早見秋實這麽想著,嘴都往下撇了。
見她這個表情,仁王雅治瞭然,「不好吃啊。」
早見秋實點頭,表情戚然,「急需要一份美味覆蓋掉剛剛的口感。」
肚子餓加上吃到不好吃的章魚燒讓她的心情一下子變差了,鼓起腮幫,小聲說道:「都怪雅治!」
「什麽?」
「我們本來可以趕上晚飯的!」
仁王雅治自覺心虛,輕咳了一聲,望向附近的攤販,「要吃烤魷魚嗎?炒麵呢?」
「我要吃巧克力香蕉派。」
「我去排隊買。
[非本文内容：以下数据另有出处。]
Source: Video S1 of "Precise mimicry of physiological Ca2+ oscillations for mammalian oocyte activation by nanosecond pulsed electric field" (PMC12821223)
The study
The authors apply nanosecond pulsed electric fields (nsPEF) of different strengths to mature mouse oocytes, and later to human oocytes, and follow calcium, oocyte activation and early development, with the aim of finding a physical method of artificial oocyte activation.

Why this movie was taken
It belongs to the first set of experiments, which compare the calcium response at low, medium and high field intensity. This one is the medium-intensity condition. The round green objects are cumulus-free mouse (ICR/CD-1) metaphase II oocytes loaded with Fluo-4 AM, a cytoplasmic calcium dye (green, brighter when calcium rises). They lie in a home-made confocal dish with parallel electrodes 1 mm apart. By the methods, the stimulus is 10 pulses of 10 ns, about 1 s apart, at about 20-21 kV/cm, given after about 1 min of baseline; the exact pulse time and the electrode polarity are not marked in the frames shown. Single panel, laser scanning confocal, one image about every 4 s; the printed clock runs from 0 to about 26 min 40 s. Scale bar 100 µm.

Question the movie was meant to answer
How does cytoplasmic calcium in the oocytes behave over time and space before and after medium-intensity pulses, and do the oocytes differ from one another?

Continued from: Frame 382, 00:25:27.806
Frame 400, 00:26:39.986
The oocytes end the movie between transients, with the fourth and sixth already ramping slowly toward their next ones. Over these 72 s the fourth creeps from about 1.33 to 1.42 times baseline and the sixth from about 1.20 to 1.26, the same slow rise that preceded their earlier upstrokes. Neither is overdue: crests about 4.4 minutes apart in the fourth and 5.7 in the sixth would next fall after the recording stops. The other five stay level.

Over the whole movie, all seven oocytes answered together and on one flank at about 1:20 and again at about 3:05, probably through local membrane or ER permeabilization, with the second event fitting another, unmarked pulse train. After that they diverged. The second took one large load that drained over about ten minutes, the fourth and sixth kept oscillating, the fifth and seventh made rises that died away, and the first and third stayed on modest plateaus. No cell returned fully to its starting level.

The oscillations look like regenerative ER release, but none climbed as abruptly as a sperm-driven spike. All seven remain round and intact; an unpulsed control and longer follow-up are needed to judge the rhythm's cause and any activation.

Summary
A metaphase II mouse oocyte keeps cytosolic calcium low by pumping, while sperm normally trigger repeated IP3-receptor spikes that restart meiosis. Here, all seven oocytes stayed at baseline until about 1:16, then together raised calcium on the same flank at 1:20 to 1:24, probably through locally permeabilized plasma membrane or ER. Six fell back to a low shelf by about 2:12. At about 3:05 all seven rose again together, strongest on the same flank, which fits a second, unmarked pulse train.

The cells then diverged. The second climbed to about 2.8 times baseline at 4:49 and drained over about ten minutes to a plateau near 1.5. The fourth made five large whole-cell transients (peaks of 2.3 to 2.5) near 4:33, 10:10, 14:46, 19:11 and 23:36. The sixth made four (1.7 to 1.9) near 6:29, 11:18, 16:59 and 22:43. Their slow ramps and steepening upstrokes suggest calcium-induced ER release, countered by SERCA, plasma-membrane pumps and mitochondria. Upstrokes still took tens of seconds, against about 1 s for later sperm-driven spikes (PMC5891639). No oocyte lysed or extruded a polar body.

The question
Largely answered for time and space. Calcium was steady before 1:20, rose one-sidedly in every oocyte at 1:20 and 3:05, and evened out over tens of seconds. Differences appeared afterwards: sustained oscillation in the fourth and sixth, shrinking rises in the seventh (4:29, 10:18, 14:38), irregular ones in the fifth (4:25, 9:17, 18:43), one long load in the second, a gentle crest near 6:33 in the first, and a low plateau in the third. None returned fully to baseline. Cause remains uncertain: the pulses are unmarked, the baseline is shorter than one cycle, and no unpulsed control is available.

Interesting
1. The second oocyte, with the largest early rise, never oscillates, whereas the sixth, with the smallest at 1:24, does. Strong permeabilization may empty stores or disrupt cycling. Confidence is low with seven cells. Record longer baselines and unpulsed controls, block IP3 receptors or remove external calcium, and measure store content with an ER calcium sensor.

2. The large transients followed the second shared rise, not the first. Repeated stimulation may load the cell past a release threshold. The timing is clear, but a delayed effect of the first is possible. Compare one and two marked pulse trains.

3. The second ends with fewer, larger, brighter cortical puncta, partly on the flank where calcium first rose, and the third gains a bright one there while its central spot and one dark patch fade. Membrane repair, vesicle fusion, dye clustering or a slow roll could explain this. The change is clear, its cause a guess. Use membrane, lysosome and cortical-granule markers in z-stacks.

」
幸好,巧克力香蕉派很好吃,這讓早見秋實變差的心情有所好轉。
早見秋實習慣性的給仁王雅治投餵了一半,然後舔了舔沾上巧克力醬的指尖。
下一秒,一張濕紙巾搭上她的手。
仁王雅治抓著她的手,一點點將指尖擦乾淨,嘆了口氣,突然說道:「我想接吻了。」
「欸?」
「不要舔手指……」
早見秋實滿臉茫然,但仁王雅治沒有繼續說下去。
似乎也覺得自己這麽說太無理取鬧,他最終說出口的是,「太髒了,不要舔。」
早見秋實擡眸看了看人,隨即盯著自己被擦拭乾淨的手指,若有所思地問:「雅治,你剛剛是在想那種事吧?」
仁王雅治沒有回答,「要去撈金魚嗎?」
「不要,我從小到大都沒有養活過金魚。」早見秋實不假思索的回答完,追問道,「雅治,你剛剛就是在想那種事情對吧?」
兩人四目相對,仁王雅治率先側過臉,耳根通紅,「……嗯。」
將答案追問出來的早見秋實也紅了臉。
食髓知味,剛開葷總是經不起挑逗的。
而這種所謂的挑逗,往往很可能只是一句話或者一個尋常的舉動。
早見秋實伸手,在仁王雅治掌心處輕輕撓動了一下,「那……那要找地方接吻嘛?」
「要試試在這裡接吻嗎?」仁王雅治反握住她作亂的指尖捏了捏,湊近耳邊小聲問。
早見秋實的表情一下子變得有點一言難盡,她稍微拉開了些距離,望著仁王雅治的表情仔細打量了一番,問道:「雅治,你是認真的嗎?」
在擁擠的人群中接吻,就算只是短暫的觸碰一下,都絕對吸引視線。
仁王雅治用實際行動回答了她這個問題。
鼎沸的人聲突然就消失了,只剩下「撲通撲通」的心跳聲以及撲灑於臉上熟悉的氣息。